Give back each line of the listing below that contains the string "neoformans".

■ ■ ■ ■ ■ ■ ■

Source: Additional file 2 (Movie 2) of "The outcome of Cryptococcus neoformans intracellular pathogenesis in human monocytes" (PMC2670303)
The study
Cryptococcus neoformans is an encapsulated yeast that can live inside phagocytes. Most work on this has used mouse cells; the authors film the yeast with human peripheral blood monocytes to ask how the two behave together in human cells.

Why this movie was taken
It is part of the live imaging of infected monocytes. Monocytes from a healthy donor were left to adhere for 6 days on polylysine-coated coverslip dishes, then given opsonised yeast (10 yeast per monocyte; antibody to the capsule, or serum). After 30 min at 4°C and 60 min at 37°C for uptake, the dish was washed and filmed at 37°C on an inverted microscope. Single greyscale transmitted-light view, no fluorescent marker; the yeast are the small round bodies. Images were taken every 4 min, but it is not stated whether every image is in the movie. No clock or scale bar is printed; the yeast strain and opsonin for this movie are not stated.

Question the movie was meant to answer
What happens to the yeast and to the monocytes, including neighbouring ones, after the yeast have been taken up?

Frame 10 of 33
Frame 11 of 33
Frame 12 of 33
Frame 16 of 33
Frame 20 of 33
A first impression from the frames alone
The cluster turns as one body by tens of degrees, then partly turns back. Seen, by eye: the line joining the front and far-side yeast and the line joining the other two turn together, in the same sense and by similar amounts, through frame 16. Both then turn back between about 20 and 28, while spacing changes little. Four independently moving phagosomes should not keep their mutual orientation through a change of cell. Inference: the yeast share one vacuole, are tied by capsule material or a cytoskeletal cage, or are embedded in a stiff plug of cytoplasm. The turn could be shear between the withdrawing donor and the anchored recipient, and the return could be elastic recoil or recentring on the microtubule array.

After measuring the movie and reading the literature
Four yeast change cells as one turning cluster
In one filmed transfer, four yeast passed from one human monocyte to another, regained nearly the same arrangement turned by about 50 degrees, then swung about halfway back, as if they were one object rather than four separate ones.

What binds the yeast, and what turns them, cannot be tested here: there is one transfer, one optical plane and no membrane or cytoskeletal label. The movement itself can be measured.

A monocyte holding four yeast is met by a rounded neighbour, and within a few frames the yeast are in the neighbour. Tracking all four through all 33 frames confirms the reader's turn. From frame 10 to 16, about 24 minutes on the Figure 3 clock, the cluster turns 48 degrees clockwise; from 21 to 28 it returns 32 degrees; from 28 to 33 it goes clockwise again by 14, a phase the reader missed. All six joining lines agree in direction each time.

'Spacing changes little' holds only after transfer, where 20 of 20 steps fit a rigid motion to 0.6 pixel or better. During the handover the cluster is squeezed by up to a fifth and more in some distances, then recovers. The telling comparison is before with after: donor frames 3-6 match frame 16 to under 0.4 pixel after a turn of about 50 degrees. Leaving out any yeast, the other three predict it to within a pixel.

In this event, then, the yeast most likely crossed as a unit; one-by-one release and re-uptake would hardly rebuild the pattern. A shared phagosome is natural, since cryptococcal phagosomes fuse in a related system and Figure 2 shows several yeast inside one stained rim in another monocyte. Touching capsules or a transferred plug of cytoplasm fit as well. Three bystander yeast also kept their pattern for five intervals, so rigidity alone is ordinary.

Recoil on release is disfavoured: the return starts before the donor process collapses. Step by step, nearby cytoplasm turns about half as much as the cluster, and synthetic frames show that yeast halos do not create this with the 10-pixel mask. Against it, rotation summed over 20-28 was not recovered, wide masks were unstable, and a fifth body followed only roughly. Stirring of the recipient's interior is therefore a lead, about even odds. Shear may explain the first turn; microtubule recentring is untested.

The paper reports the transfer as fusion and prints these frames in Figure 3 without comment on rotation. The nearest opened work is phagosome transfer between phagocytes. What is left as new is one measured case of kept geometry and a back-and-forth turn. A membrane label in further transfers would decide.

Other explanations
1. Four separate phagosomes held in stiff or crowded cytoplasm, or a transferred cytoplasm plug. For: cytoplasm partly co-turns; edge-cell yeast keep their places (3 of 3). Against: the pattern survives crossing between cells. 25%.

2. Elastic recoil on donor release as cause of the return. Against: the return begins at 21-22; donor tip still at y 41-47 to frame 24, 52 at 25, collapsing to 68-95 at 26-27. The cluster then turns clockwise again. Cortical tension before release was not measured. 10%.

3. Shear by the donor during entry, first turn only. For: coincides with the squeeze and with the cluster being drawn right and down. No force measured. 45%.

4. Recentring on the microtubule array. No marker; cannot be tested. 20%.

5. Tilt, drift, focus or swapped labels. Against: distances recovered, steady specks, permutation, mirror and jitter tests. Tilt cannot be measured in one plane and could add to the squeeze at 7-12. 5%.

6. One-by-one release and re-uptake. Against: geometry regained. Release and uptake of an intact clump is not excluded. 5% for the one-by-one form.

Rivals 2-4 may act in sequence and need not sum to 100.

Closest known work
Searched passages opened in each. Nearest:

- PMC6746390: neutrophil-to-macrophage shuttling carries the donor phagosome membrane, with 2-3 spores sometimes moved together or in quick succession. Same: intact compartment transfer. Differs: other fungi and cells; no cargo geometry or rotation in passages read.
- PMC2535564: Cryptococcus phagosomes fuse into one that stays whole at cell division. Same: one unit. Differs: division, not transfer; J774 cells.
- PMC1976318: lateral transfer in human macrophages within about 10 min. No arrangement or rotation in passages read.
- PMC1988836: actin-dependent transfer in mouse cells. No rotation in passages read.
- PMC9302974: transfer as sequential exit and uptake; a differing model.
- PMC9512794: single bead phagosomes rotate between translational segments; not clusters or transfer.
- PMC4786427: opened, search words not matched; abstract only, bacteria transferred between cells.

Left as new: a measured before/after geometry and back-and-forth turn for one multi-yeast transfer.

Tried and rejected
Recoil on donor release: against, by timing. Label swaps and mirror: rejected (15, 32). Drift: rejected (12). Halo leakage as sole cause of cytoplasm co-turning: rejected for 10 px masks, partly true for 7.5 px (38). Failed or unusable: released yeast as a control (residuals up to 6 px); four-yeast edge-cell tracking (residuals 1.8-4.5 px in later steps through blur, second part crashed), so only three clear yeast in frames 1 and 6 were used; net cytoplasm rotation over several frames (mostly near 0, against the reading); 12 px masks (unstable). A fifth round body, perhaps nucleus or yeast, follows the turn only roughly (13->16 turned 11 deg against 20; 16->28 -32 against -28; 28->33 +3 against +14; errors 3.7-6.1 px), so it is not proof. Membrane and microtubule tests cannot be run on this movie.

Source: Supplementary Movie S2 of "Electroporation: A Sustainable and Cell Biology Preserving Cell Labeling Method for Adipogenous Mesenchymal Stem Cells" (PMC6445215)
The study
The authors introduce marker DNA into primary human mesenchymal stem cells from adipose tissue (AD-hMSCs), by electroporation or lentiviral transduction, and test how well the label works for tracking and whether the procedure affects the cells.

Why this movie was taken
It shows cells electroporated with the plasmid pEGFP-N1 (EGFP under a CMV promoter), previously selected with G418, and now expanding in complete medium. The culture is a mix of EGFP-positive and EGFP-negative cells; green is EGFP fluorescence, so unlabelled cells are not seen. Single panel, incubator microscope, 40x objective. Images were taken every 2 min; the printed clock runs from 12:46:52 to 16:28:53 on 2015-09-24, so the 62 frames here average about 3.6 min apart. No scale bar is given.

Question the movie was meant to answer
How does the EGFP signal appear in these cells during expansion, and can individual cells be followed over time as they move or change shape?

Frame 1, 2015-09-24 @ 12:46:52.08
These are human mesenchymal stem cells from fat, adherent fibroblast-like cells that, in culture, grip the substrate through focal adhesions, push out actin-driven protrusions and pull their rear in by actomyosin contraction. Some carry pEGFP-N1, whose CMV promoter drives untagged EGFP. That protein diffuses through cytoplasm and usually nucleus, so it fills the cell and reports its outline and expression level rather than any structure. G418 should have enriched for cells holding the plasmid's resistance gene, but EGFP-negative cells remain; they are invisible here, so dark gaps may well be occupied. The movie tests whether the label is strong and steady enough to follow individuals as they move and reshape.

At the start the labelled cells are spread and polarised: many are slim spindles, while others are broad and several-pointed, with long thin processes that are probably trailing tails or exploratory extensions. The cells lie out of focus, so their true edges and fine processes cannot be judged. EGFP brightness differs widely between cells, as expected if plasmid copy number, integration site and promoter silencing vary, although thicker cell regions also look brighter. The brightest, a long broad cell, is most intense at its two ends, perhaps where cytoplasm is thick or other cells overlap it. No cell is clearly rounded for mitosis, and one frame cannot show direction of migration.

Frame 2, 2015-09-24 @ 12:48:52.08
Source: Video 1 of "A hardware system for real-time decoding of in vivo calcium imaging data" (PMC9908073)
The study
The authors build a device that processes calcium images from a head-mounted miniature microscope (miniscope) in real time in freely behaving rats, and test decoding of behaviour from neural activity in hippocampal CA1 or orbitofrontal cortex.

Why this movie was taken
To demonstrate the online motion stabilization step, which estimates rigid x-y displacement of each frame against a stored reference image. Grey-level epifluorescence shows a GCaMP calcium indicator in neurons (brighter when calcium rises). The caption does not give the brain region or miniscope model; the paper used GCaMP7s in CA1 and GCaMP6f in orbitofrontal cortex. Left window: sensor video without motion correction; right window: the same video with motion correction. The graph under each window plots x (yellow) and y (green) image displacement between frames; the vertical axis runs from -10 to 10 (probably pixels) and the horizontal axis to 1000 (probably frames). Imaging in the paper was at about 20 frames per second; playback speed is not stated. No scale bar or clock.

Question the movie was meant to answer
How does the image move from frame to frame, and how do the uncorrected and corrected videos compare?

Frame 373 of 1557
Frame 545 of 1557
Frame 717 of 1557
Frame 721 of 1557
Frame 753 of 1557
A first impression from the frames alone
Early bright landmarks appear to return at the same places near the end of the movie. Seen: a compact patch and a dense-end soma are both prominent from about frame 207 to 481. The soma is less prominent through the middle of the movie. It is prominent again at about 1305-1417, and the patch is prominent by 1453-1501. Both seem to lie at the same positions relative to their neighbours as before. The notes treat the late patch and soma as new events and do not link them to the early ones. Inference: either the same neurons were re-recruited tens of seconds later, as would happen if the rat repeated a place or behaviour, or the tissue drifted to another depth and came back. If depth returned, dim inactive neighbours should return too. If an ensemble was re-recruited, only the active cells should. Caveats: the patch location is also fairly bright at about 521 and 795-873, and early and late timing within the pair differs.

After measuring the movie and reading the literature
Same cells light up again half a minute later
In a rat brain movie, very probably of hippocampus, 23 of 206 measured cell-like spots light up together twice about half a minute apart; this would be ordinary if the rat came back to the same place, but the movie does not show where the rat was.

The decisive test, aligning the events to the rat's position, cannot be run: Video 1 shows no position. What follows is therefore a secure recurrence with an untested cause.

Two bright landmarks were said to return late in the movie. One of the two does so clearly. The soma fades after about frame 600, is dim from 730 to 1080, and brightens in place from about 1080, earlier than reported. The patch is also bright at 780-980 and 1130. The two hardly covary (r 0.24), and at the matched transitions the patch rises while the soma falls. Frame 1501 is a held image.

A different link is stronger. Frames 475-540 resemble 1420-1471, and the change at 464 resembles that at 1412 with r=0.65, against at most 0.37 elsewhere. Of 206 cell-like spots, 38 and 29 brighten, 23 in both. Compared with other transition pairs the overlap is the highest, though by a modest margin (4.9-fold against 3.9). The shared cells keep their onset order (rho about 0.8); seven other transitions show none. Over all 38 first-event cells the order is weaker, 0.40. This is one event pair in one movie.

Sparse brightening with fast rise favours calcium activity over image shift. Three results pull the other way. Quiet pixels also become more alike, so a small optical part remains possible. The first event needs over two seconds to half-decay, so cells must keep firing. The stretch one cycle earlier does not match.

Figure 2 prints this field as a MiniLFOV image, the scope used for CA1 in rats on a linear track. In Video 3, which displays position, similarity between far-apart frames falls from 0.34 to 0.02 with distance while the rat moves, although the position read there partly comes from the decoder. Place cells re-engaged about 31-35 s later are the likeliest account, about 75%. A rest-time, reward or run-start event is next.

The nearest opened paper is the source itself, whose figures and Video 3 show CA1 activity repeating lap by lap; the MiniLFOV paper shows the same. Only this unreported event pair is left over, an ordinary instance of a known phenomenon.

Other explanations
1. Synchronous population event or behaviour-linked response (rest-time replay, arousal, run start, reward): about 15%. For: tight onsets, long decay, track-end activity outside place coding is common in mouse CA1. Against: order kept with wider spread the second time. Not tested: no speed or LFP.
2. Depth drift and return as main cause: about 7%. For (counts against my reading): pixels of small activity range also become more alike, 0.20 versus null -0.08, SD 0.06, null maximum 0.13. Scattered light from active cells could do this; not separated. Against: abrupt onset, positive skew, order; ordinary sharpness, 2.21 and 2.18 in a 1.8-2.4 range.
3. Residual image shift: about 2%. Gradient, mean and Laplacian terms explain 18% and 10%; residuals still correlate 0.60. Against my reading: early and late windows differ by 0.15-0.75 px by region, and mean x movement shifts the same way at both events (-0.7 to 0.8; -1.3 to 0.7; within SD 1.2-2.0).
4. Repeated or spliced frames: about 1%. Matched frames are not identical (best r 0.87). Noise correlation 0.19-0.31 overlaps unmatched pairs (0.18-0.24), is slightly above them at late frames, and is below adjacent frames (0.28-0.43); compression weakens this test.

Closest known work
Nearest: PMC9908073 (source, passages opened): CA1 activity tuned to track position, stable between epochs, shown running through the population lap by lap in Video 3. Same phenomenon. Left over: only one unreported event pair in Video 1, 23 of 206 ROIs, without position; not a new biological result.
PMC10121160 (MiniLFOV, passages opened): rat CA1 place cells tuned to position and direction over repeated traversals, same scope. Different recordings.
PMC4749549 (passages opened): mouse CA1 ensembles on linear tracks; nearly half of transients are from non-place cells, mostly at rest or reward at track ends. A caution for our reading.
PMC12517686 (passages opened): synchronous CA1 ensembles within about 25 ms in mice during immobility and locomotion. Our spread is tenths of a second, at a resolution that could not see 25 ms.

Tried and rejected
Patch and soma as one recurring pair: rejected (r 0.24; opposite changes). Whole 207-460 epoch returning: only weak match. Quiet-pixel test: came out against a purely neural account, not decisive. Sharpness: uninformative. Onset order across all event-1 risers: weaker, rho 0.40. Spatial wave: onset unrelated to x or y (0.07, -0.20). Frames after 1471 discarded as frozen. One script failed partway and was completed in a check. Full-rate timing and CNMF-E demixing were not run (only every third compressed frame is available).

■ ■ ■ ■ ■ ■ ■

* [RESPONSE TO THIS EXERCISE]:
Source: Additional file 2 (Movie 2) of "The outcome of Cryptococcus neoformans intracellular pathogenesis in human monocytes" (PMC2670303)
Cryptococcus neoformans is an encapsulated yeast that can live inside phagocytes. Most work on this has used mouse cells; the authors film the yeast with human peripheral blood monocytes to ask how the two behave together in human cells.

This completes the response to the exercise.